• Work task: Count how many lines in the following data hold the word "different". Your answer is the number and nothing else.

(Items from a dataset)
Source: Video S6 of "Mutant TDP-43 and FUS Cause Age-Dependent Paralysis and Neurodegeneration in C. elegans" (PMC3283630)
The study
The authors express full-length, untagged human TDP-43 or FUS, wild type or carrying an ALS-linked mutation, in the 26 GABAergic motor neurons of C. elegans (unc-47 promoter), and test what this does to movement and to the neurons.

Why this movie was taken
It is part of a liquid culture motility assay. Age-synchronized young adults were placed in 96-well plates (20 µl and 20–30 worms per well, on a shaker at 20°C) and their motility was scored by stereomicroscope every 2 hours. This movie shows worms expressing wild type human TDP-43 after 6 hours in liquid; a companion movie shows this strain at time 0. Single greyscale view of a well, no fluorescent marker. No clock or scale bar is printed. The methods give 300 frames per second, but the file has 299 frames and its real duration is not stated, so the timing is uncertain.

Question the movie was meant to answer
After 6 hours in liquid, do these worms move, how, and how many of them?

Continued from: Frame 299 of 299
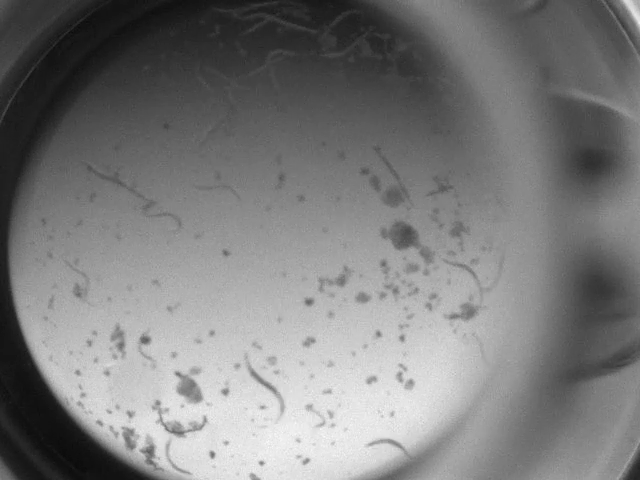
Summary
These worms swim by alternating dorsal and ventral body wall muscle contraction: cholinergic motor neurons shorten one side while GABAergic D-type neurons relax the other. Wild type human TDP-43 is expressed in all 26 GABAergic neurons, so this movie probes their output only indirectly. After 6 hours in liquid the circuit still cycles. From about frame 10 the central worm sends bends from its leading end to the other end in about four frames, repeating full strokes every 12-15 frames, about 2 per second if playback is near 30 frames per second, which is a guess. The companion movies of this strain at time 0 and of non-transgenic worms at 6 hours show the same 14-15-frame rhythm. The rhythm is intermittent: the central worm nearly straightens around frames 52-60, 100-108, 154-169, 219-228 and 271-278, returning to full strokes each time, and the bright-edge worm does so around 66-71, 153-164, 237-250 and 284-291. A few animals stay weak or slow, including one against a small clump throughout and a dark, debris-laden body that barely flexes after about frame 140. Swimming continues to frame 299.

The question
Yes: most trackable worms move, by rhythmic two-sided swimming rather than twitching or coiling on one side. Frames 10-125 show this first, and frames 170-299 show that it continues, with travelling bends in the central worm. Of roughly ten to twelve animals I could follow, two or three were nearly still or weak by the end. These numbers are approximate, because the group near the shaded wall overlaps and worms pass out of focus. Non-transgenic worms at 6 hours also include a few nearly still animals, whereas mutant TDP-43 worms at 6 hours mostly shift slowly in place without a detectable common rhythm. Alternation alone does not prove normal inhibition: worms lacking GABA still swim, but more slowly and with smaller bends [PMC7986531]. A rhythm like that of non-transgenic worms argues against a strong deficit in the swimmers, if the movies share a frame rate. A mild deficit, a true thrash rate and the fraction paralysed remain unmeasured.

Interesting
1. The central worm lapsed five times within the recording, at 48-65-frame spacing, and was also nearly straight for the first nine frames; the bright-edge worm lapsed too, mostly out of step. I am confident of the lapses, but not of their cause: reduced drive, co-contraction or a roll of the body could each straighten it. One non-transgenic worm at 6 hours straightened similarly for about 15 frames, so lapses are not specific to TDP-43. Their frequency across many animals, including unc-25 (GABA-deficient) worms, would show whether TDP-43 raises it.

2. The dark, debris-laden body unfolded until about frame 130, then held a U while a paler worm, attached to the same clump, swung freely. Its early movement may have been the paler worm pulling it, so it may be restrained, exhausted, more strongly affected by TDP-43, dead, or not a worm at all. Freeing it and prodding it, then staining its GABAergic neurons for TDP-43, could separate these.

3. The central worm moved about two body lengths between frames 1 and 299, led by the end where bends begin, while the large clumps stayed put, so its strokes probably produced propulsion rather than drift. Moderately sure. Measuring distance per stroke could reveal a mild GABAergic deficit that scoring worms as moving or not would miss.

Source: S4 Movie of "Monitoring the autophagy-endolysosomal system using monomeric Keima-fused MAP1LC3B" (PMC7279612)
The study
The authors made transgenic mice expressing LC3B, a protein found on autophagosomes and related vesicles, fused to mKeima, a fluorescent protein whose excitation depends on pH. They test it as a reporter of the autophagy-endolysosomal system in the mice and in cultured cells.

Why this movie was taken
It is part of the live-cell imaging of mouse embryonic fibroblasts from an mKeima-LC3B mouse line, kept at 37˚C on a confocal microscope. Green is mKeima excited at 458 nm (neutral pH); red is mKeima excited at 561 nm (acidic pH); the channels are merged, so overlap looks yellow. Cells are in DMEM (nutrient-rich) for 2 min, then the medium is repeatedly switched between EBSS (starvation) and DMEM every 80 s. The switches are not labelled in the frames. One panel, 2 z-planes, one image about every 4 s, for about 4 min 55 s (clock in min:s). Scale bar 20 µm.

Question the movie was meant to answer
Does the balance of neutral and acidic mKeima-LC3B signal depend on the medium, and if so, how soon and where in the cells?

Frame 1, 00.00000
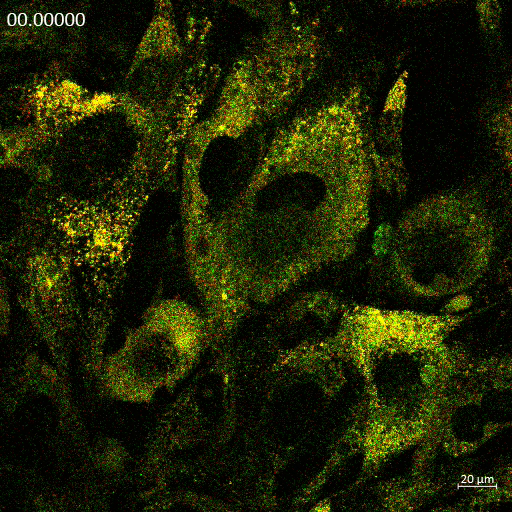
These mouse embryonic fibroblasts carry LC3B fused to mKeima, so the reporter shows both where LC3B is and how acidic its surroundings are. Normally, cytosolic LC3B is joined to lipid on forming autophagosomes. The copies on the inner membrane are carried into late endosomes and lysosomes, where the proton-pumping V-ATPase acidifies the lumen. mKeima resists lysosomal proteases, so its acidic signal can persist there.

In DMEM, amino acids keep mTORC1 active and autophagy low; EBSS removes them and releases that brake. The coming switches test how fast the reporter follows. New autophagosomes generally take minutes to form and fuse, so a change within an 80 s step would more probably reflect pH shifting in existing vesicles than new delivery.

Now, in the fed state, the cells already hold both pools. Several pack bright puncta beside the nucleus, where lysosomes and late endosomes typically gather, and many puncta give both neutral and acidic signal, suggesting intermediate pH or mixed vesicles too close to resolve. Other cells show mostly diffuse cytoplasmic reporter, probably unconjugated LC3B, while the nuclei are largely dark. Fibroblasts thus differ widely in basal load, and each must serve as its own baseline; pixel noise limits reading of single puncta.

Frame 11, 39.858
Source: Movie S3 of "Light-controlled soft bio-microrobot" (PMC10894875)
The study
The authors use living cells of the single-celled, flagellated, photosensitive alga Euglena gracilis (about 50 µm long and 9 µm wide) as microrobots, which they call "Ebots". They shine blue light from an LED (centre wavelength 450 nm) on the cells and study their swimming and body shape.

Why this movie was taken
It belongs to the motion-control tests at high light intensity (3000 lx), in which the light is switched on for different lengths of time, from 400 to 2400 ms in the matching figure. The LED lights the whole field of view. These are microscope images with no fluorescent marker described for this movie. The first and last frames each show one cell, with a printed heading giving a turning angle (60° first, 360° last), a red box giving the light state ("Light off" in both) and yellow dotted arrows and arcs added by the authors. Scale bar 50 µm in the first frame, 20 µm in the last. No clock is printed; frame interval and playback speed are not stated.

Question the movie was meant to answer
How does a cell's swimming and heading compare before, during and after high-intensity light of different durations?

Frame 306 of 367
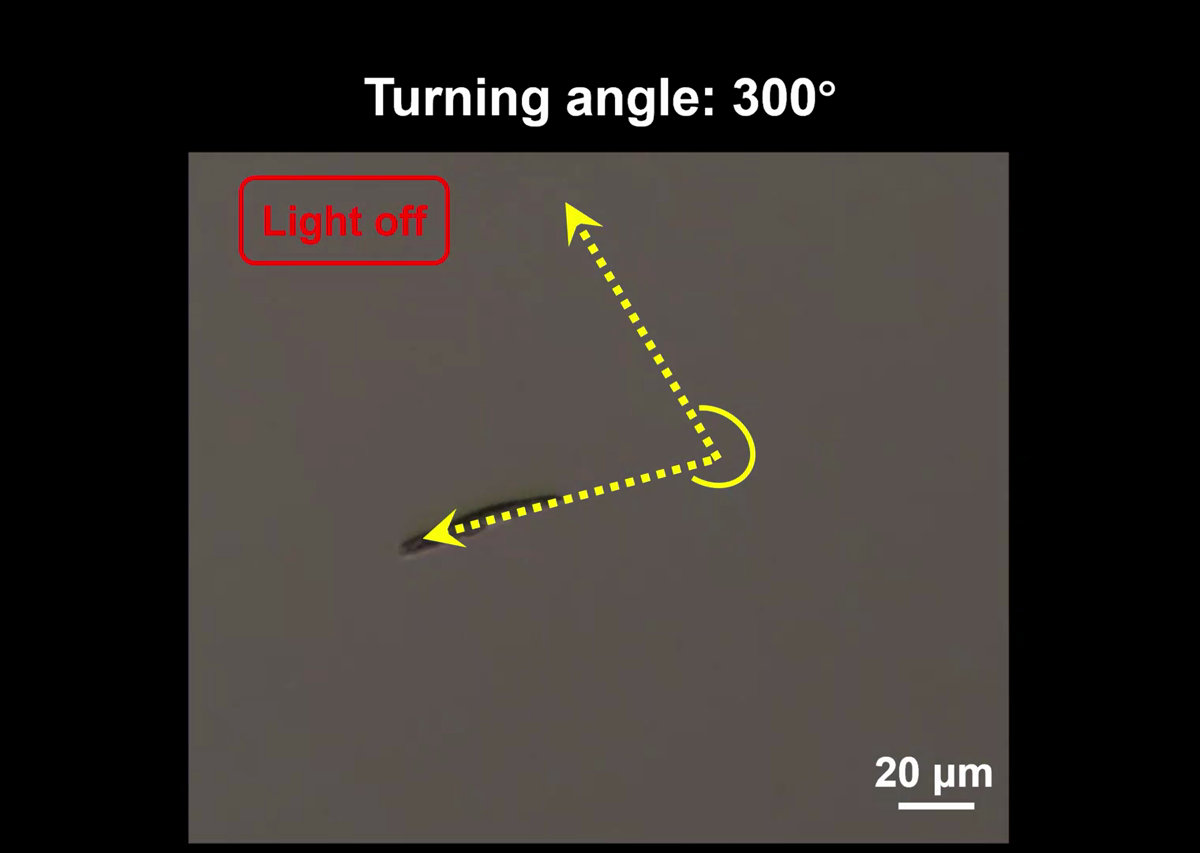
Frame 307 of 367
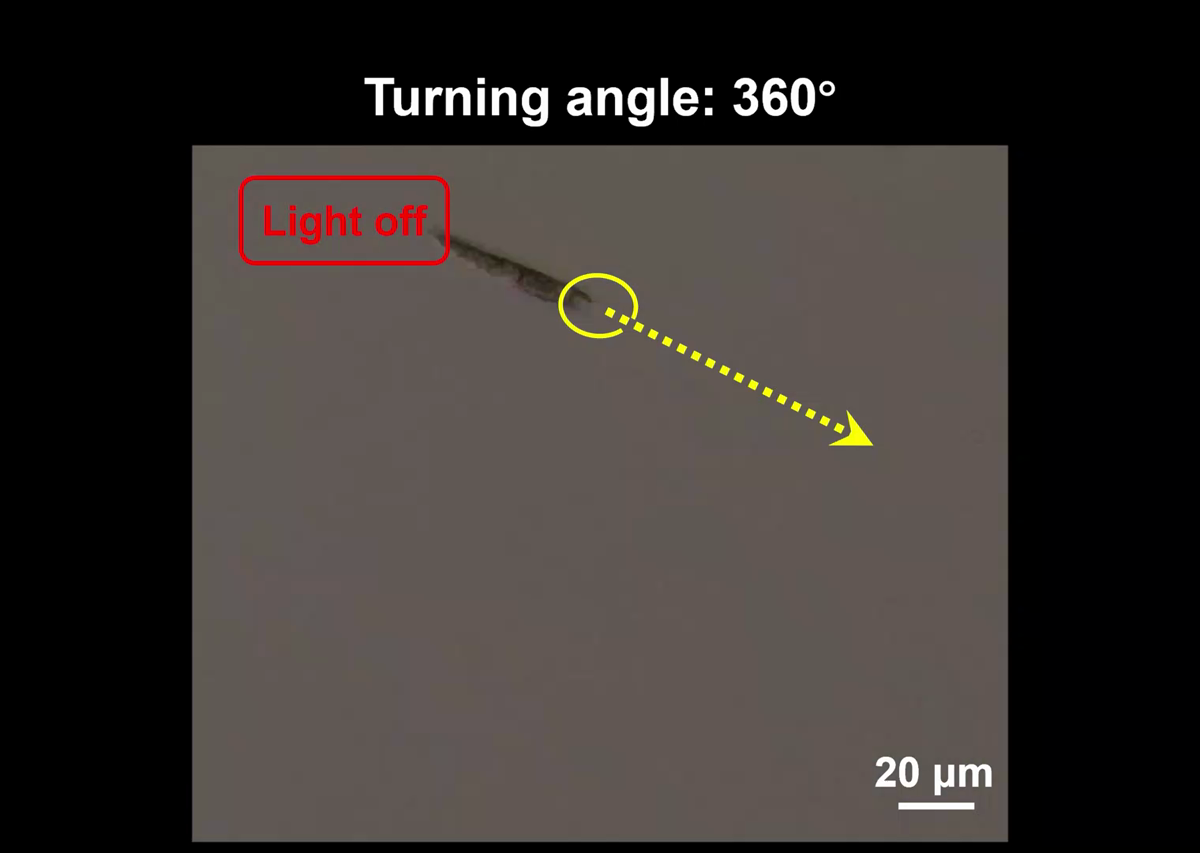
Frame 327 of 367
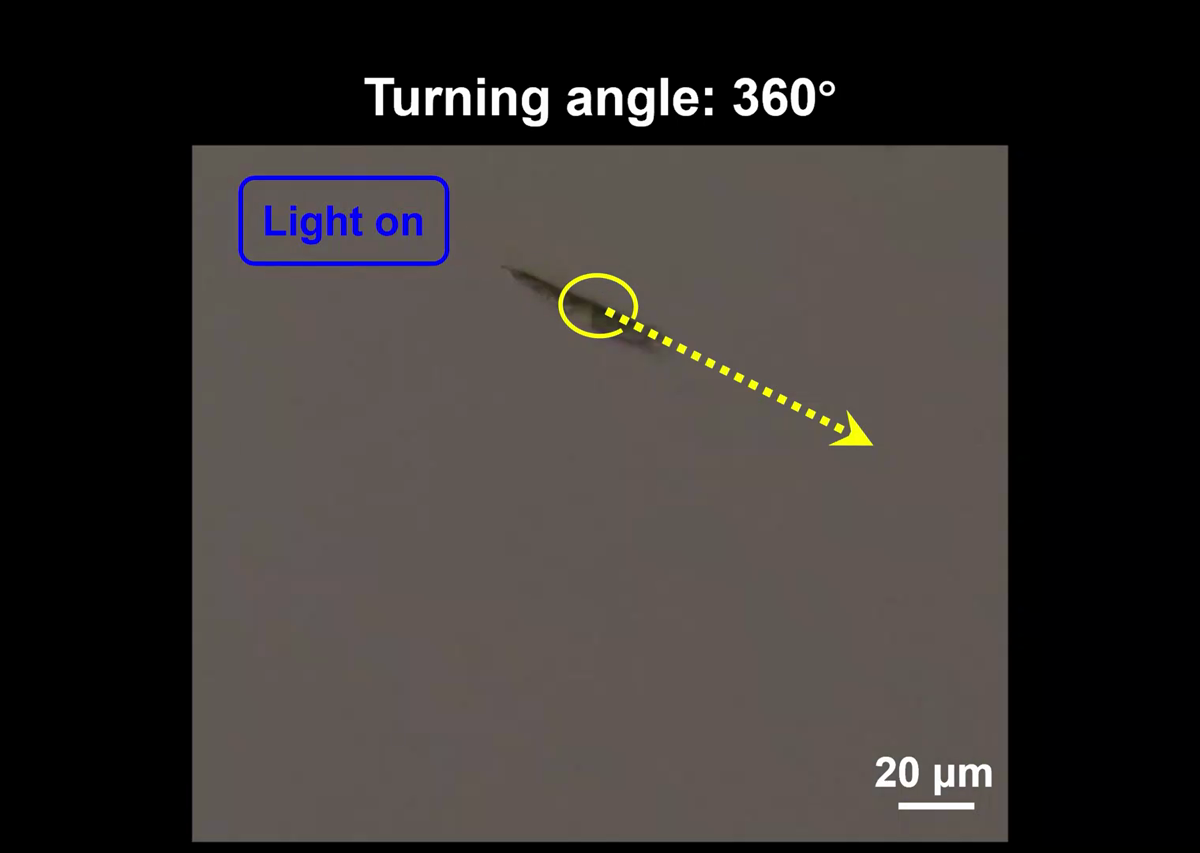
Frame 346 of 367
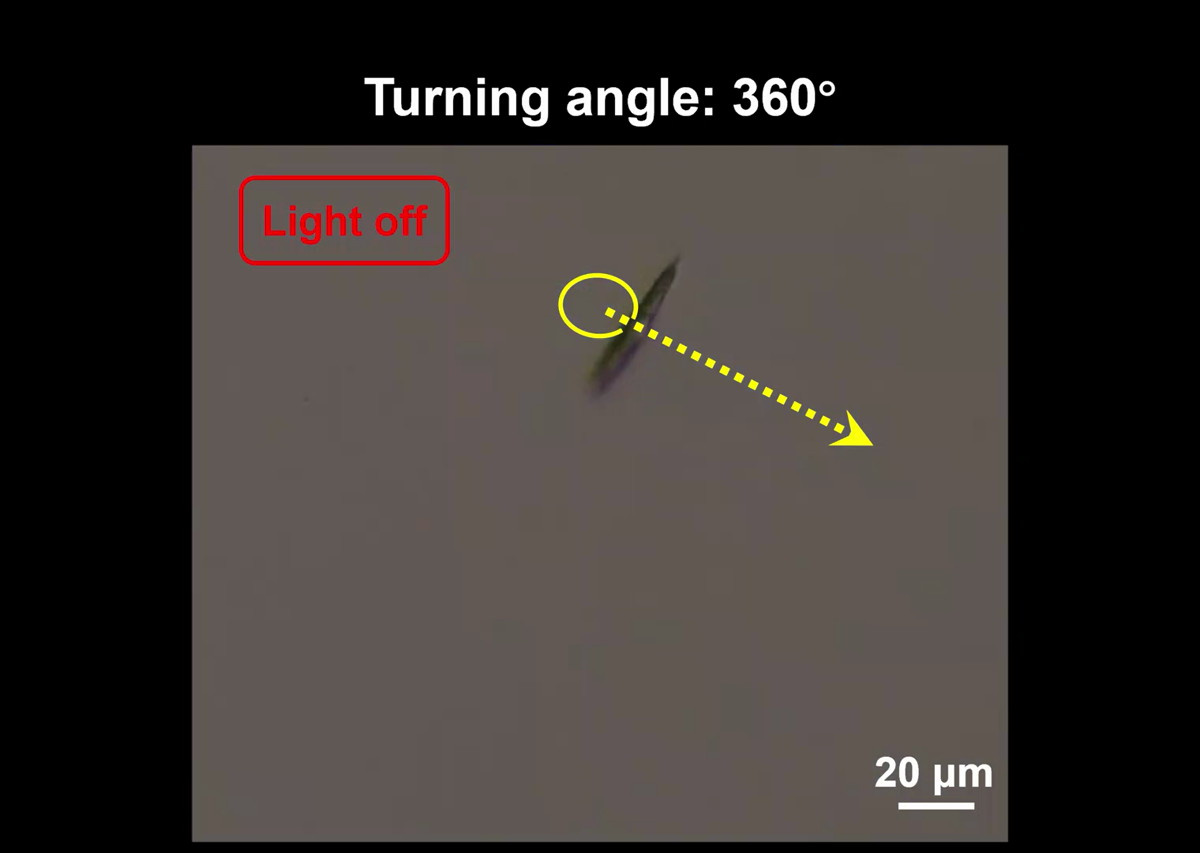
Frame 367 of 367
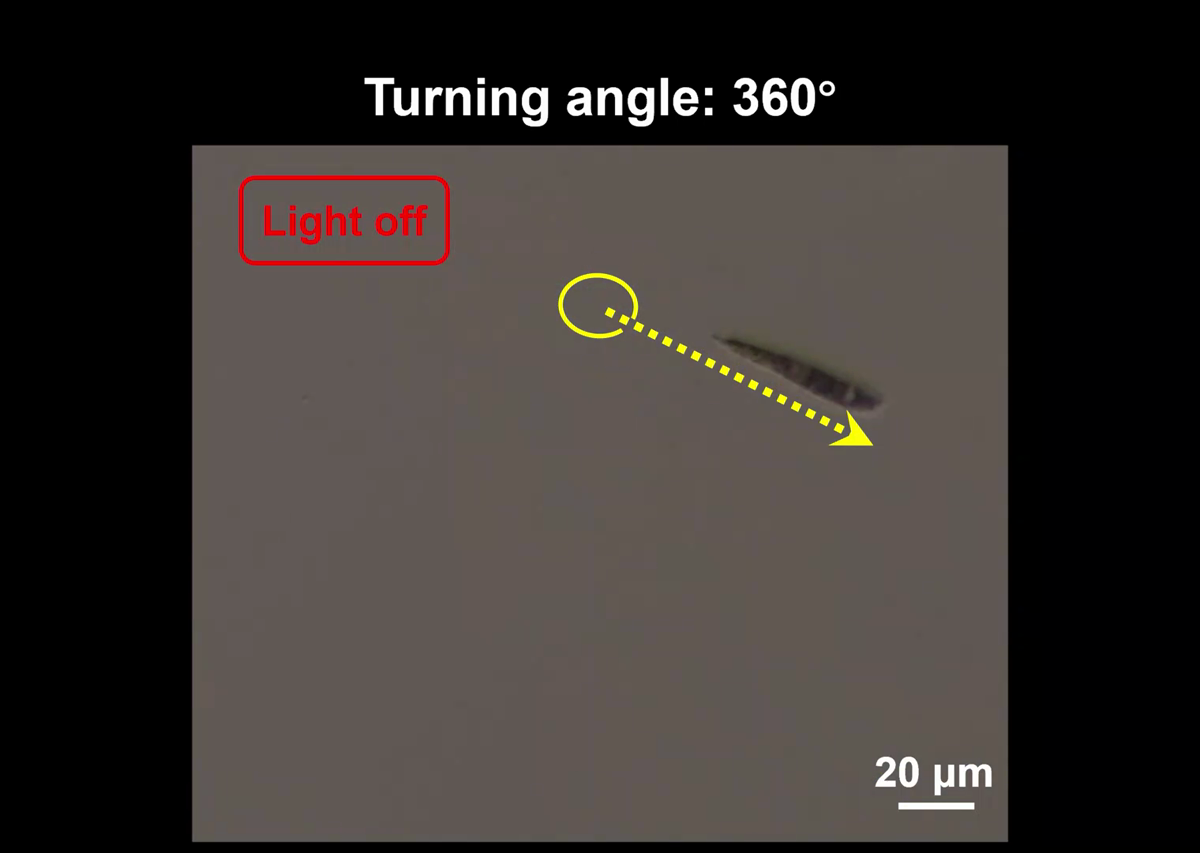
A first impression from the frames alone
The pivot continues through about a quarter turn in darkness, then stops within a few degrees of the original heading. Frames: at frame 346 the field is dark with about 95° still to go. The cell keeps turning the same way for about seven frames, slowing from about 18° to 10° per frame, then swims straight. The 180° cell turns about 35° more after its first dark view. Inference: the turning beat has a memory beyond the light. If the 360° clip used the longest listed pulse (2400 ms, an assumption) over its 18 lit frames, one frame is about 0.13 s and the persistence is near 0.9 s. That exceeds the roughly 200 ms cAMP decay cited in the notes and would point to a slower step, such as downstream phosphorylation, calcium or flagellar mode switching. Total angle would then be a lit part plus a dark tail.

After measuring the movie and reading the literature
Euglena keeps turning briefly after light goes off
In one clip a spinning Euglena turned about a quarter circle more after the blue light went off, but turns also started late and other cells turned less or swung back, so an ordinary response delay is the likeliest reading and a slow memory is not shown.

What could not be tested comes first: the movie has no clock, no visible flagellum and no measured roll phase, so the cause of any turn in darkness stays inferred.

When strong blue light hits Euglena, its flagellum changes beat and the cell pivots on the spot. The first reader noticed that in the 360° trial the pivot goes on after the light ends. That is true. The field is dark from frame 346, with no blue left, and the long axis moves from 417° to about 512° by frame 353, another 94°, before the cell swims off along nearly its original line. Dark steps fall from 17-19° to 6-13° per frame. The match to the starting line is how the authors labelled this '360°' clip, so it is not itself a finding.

• Solved problem: 2